TransOrg Analytics, an award winning – Big Data and Predictive analytics- company, offers advanced analytics solutions to industry leaders and Fortune 500 companies across India, US, UK, Singapore and the Middle East.
Our products – Clonizo’ (customer cloning) have yielded significant incremental benefits to our clients.
We have been recognized by the CIO Review magazine as the – Predictive Analytics Company of the Year- and by TiE for excellence in entrepreneurship.
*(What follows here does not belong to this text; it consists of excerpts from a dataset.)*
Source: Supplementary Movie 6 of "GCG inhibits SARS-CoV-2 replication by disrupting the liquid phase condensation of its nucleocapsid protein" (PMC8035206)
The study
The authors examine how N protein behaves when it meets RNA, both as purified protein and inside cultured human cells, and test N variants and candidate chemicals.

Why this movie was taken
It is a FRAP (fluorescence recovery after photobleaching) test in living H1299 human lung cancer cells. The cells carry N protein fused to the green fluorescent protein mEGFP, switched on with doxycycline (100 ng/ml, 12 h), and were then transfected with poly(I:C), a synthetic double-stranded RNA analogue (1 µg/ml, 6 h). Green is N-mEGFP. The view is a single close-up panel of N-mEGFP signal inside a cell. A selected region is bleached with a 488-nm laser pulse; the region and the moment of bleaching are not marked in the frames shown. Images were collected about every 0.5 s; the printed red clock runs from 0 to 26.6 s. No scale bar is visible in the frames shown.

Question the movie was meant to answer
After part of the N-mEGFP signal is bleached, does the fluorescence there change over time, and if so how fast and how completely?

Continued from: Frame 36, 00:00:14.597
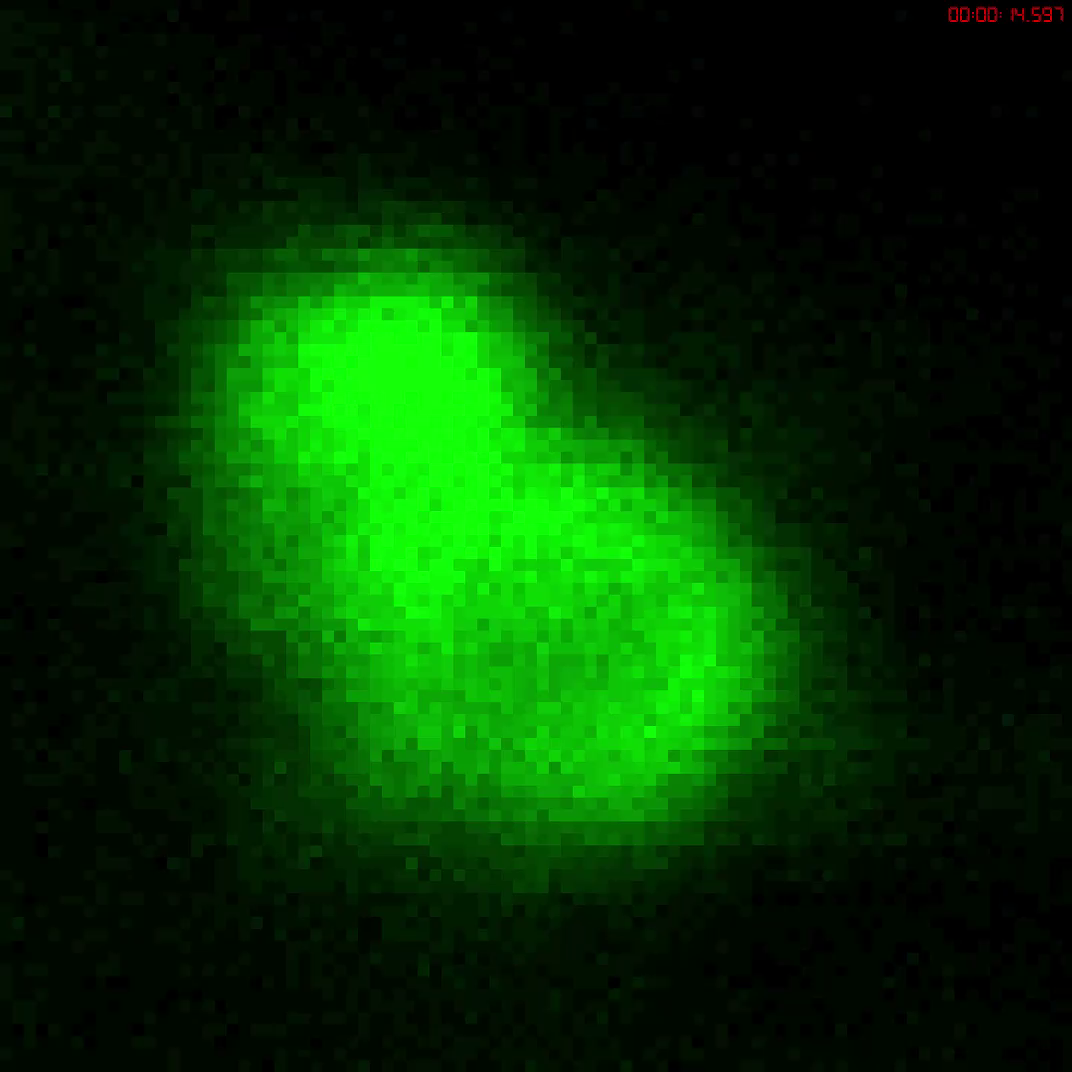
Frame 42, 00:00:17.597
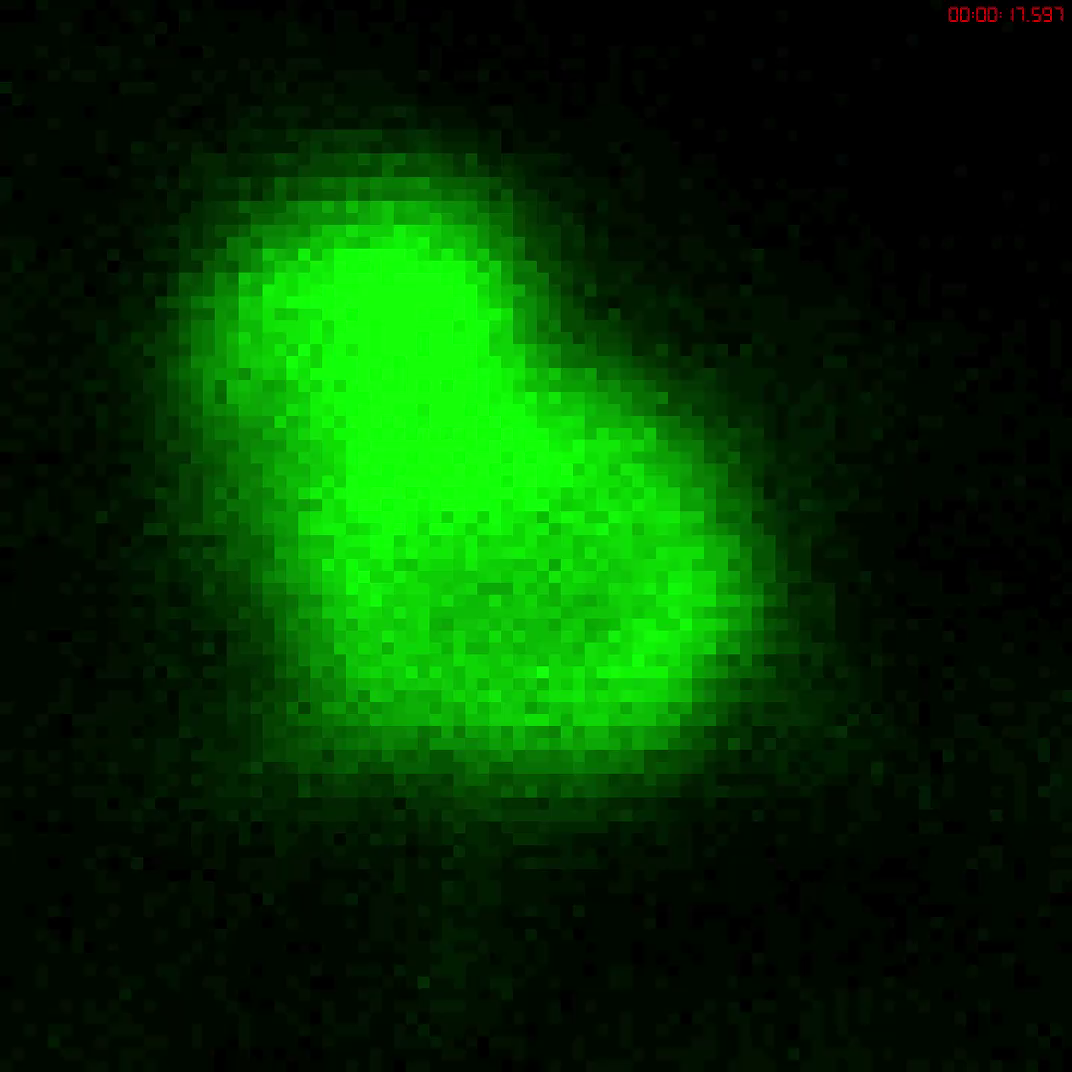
N-mEGFP continues to fill the bleached interior of the condensate, and the gap is now a smaller, shallow dip in the larger lobe. The smaller lobe and bridge have become one continuous saturated zone whose front reaches further into the larger lobe, and the lobe's flank beside the bridge has brightened too, so the dip is ringed by brighter N on nearly all sides. That shrinking from the edges inward fits N diffusing through the RNA-bound network by repeated release and rebinding, and the deep interior's small rise argues against its N being wholly locked in place.

The size of the gain is less trustworthy. Most of it comes after about 15.6 s, across both lobes, and then the whole body shifts while its margins sharpen, so a focus change probably contributes. Saturation also hides whether the smaller lobe is losing N as it supplies its neighbour. The notch persists, so molecular exchange continues without visible rounding of the condensate.

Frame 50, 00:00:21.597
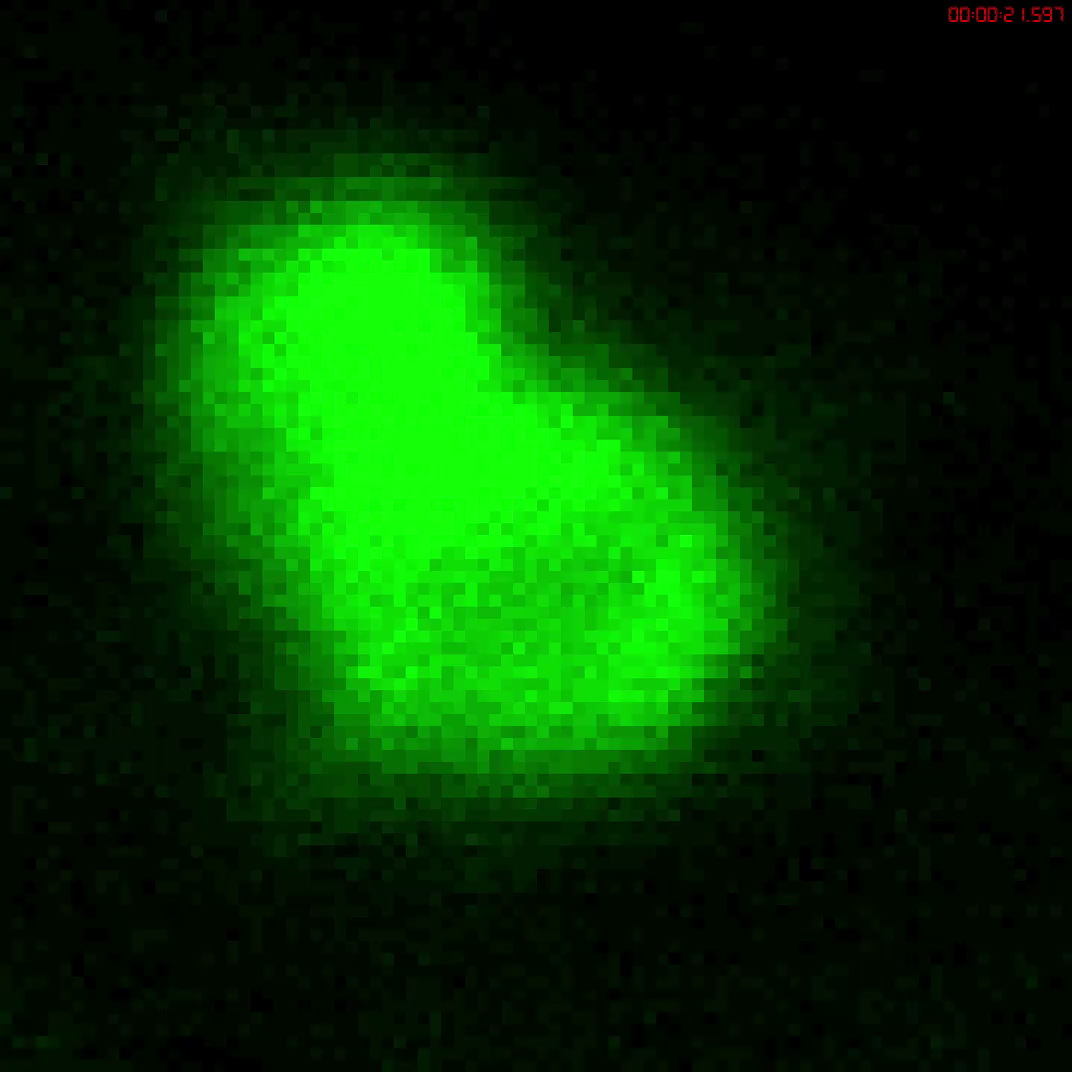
N-mEGFP exchange now adds little that is visible: the larger lobe's interior gains a little more until about 18 s and then holds nearly level, so net recovery has almost stopped. The dip inside the larger lobe is slightly shallower than at 17.6 s and bright N still surrounds it. Its depth varies by a few per cent between frames as the body drifts, probably through focus. The bright bridge spreads only a little further toward the larger lobe's outer flank.

Levelling off is expected when N exchanges between sites: as the difference in bright N between neighbouring regions falls, so does the net flow, even while molecules keep swapping. The remaining dip need not mean locked N. Bleaching removed fluorescent tags from much of the body, so the N that refills it is a mixture of bright and bleached molecules. The surrounding cytoplasm is faint, but it extends through a whole cell, so its total supply cannot be judged from this close-up. A slow, heavily RNA-bound fraction would leave the same dip, and display saturation prevents estimating the mobile fraction by eye.

The notch remains, so the lobes show no rounding.

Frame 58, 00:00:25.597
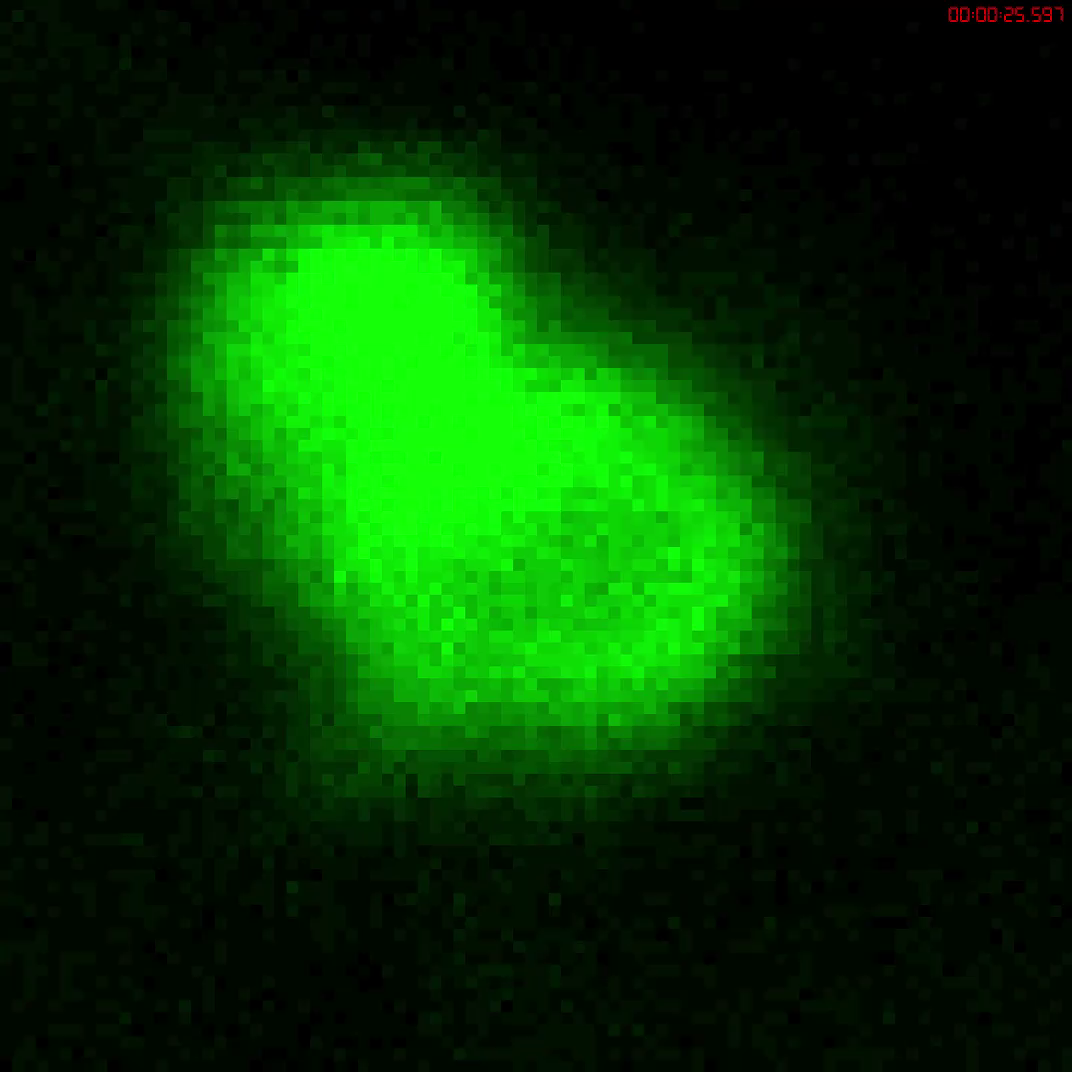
N-mEGFP shows no clear further net recovery in these 4 s, so the condensate is close to a plateau on this time scale. The shallow dip in the larger lobe persists, and both its depth and the brightness of the far rim vary between frames without a clear gain as the body shifts back and forth. The smaller lobe's core and bridge stay saturated, so slow exchange between N molecules could continue there unseen.

Taken together, the movie shows that bleached N regains much of its signal within about 20 s. The bridge and larger lobe rose almost together, the bridge only modestly ahead, and the smaller lobe also brightened. N therefore probably enters from more than one side, including from outside the imaged plane, besides diffusing within the condensate by releasing and rebinding RNA. The lasting dip could reflect lost tags, slow diffusion, a tightly bound fraction or an uneven start; only an unsaturated, drift-corrected curve could separate these.

The notch has survived throughout, but this does not show that the body is gel-like. In a companion movie from this study, two joined N condensates in a poly(I:C)-treated cell keep a neck for about 2 min and round up within the next minute. Exchange of single molecules can simply be much faster than a liquid body's change of shape.

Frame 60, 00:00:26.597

What do we expect from you?
- Develop best in class capability of deploying self-running and learning framework for ML/DL model across cloud platform
- Provide strategic direction and technical expertise to meet data architecture needs
- Contribute to the development of data policies, governance and implementation plans, and conceptual and logical data models
- Work to assess data architectures to determine overall effectiveness and compliance with data strategy, enterprise requirements, and objectives
- Review and comment on data solutions designed by IT project teams, and support requirements development
- Research the implementation of data standards for interoperability, quality, and entity and data attributes
- Play a key role in cloud migration strategy with focus on single/multi cloud, best possible tools/service on cloud, design architecture
- Should be able to leverage Dev ops environment like GitHub, Docker, and Kubernetes etc.
to deploy/orchestrate the models - Establish rail roads of continuous data flow and transmission of insights to business especially in real time environment.
- Help come up with framework on cost optimization while running various process on cloud basis analytics job execution
- Instrumental in designing dev ops capability of the analytics group, which can lead to making “data as first citizen” in the organization
- Regular interaction with technology, analytics and business stakeholders to ensure the analytics use case pipeline are prioritised basis organization priority and impact
- Enforcing data architecture standards, procedures and policies to ensure consistency across different program and project implementations
What are we looking for?
- Bachelors in Computer Science/ Engineering, Statistics, Mathematics or related quantitative degree
- 6-9 years of professional experience as a Data Architect, Data Engineer or related role developing conceptual, logical, and preliminary physical models for an enterprise
- 4+ years of experience in Industry 4.0 initiatives and/or other aspects of corporate data management; e.g. Data Governance, Data Security, AI/ML, Data DevOps
- Strong knowledge on BI and ETL
- Well versed with any cloud platform AWS/Azure/GCP.
AWS is a plus. - Experience on CRM projects, Master Data Management projects, data cleansing projects, data de-duplication
- In-depth hands-on experience on AWS Glue with workflows to build ETL pipelines, Automate Scheduling
- In depth experience on Spark with Scala, Python and SparkSQL interfaces.
Familiar with parameters required for tuning and logging - In-depth hands-on experience on Amazon S3 with Python API (boto3)
- In-depth hands-on experience on Athena SQL as well as Python API (boto3)
- Hands-on experience with AWS lambda
- Deep experience with Redshift database and data mining via Python.
- Knowledge of developing and using data standards comprising the format, representation, definition, structuring, manipulation, tagging, transmission, use, and management of data
- Experience developing and using metadata guidelines to tag data and use the tags as part of a data management strategy
- Experience assessing data solutions for compliance and conformance with guidelines and policies
- Understanding of the use and maintenance of data dictionaries, data models, and data maps in an enterprise business software environment.